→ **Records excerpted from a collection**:
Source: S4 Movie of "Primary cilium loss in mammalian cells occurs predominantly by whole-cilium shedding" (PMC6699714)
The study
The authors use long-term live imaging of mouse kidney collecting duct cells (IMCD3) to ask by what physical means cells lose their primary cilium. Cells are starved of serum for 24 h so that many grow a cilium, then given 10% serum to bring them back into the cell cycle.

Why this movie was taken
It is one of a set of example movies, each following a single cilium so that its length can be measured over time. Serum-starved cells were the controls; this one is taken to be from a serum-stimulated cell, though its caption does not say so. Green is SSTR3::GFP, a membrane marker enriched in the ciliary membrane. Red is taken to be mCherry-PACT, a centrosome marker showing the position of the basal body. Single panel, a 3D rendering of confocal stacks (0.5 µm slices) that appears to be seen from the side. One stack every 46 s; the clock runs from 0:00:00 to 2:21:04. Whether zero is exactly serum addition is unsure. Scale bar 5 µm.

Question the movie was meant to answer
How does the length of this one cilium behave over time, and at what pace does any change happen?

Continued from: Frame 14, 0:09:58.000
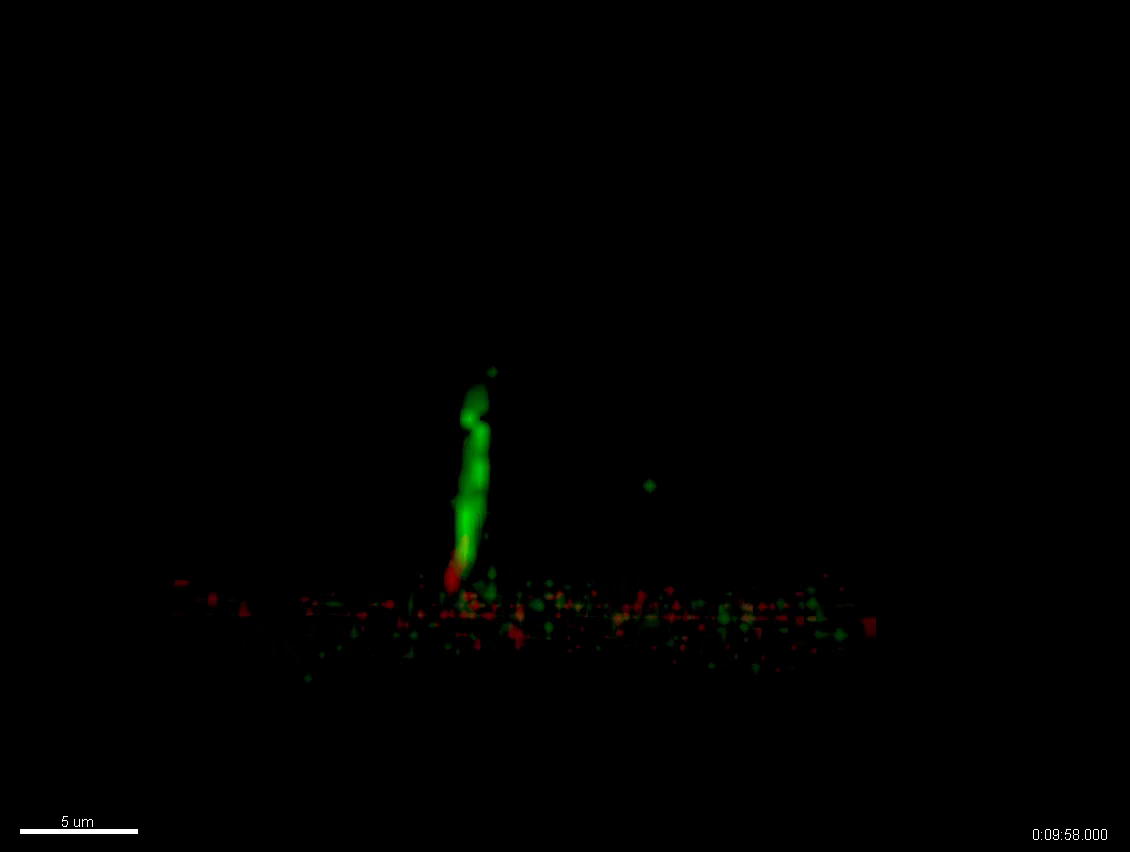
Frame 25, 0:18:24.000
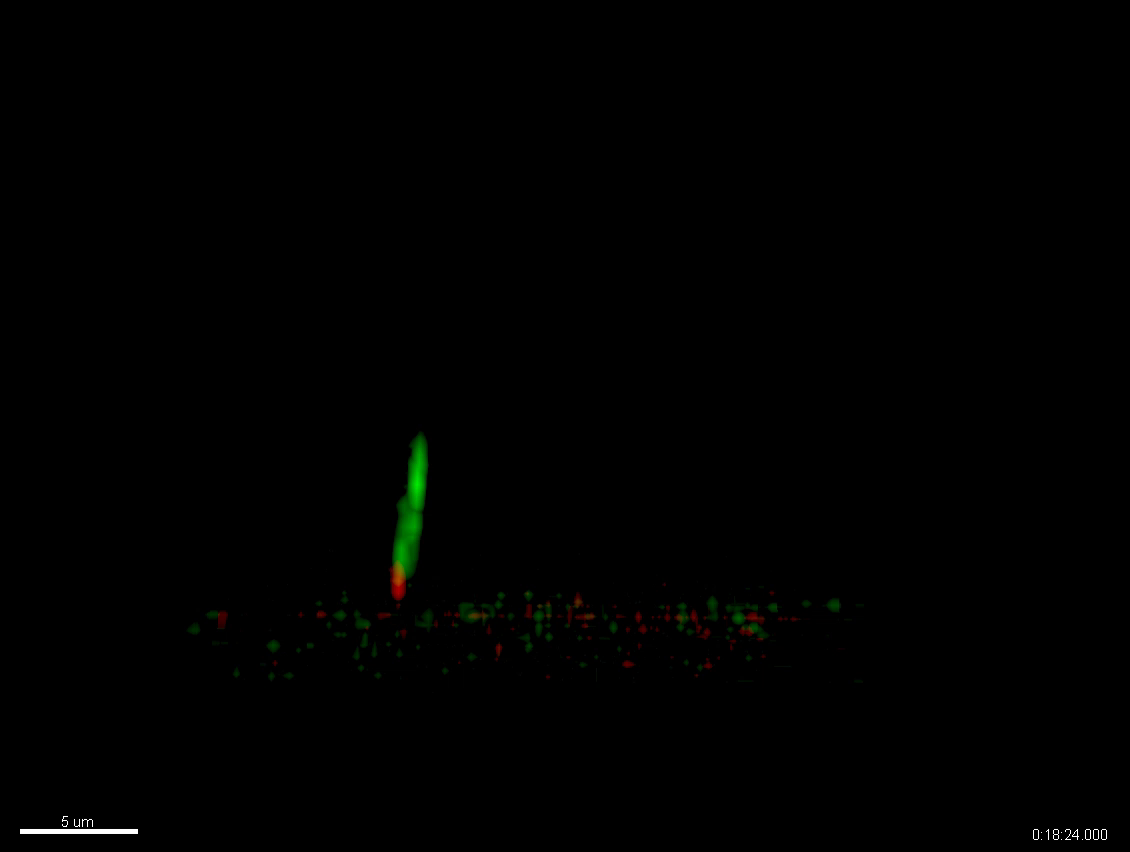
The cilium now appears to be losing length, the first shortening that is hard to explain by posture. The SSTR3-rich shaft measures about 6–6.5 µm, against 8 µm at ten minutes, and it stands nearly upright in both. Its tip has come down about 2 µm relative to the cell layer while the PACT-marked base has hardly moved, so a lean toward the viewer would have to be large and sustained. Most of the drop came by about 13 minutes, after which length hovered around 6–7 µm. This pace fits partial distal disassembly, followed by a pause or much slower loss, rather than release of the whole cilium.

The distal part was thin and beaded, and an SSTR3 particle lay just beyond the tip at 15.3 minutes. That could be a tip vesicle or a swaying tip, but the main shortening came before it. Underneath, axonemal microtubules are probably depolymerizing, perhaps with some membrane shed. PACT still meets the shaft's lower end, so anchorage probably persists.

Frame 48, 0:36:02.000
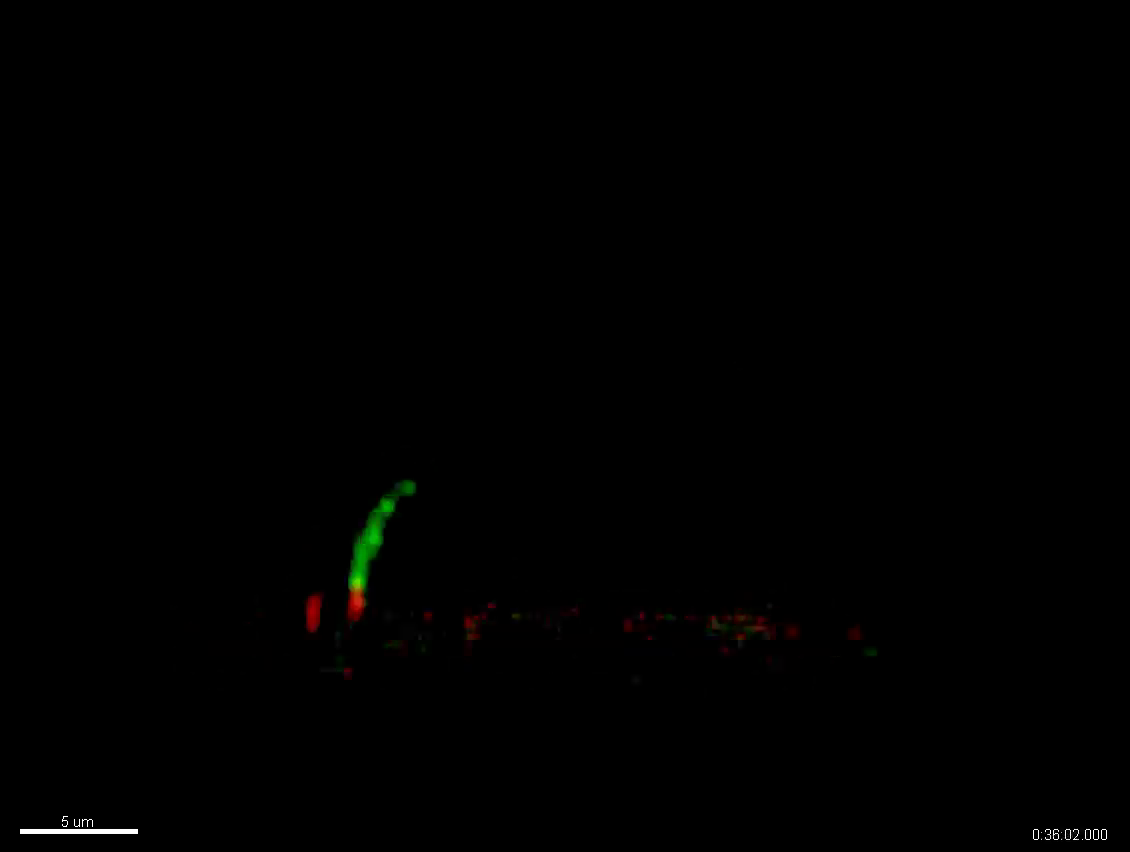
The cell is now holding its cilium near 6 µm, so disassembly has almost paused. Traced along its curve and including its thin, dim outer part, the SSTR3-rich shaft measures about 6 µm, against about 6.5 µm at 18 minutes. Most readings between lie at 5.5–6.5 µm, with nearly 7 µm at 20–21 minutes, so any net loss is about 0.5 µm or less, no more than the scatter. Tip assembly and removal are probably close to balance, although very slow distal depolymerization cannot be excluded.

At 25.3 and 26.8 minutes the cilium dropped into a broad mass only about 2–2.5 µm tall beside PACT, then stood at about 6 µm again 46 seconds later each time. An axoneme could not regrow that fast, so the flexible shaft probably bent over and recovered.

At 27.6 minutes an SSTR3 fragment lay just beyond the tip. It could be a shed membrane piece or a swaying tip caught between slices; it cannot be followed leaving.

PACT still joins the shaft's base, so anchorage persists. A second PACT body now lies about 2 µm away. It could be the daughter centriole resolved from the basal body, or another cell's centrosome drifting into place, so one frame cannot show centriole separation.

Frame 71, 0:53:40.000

→ **Problem details**: Now write out the data word for word, skipping every picture in it.

→ **Solution for this task**:
Source: S4 Movie of "Primary cilium loss in mammalian cells occurs predominantly by whole-cilium shedding" (PMC6699714)
The study
The authors use long-term live imaging of mouse kidney collecting duct cells (IMCD3) to ask by what physical means cells lose their primary cilium. Cells are starved of serum for 24 h so that many grow a cilium, then given 10% serum to bring them back into the cell cycle.

Why this movie was taken
It is one of a set of example movies, each following a single cilium so that its length can be measured over time. Serum-starved cells were the controls; this one is taken to be from a serum-stimulated cell, though its caption does not say so. Green is SSTR3::GFP, a membrane marker enriched in the ciliary membrane. Red is taken to be mCherry-PACT, a centrosome marker showing the position of the basal body. Single panel, a 3D rendering of confocal stacks (0.5 µm slices) that appears to be seen from the side. One stack every 46 s; the clock runs from 0:00:00 to 2:21:04. Whether zero is exactly serum addition is unsure. Scale bar 5 µm.

Question the movie was meant to answer
How does the length of this one cilium behave over time, and at what pace does any change happen?

Continued from: Frame 14, 0:09:58.000
Frame 25, 0:18:24.000
The cilium now appears to be losing length, the first shortening that is hard to explain by posture. The SSTR3-rich shaft measures about 6–6.5 µm, against 8 µm at ten minutes, and it stands nearly upright in both. Its tip has come down about 2 µm relative to the cell layer while the PACT-marked base has hardly moved, so a lean toward the viewer would have to be large and sustained. Most of the drop came by about 13 minutes, after which length hovered around 6–7 µm. This pace fits partial distal disassembly, followed by a pause or much slower loss, rather than release of the whole cilium.

The distal part was thin and beaded, and an SSTR3 particle lay just beyond the tip at 15.3 minutes. That could be a tip vesicle or a swaying tip, but the main shortening came before it. Underneath, axonemal microtubules are probably depolymerizing, perhaps with some membrane shed. PACT still meets the shaft's lower end, so anchorage probably persists.

Frame 48, 0:36:02.000
The cell is now holding its cilium near 6 µm, so disassembly has almost paused. Traced along its curve and including its thin, dim outer part, the SSTR3-rich shaft measures about 6 µm, against about 6.5 µm at 18 minutes. Most readings between lie at 5.5–6.5 µm, with nearly 7 µm at 20–21 minutes, so any net loss is about 0.5 µm or less, no more than the scatter. Tip assembly and removal are probably close to balance, although very slow distal depolymerization cannot be excluded.

At 25.3 and 26.8 minutes the cilium dropped into a broad mass only about 2–2.5 µm tall beside PACT, then stood at about 6 µm again 46 seconds later each time. An axoneme could not regrow that fast, so the flexible shaft probably bent over and recovered.

At 27.6 minutes an SSTR3 fragment lay just beyond the tip. It could be a shed membrane piece or a swaying tip caught between slices; it cannot be followed leaving.

PACT still joins the shaft's base, so anchorage persists. A second PACT body now lies about 2 µm away. It could be the daughter centriole resolved from the basal body, or another cell's centrosome drifting into place, so one frame cannot show centriole separation.

Frame 71, 0:53:40.000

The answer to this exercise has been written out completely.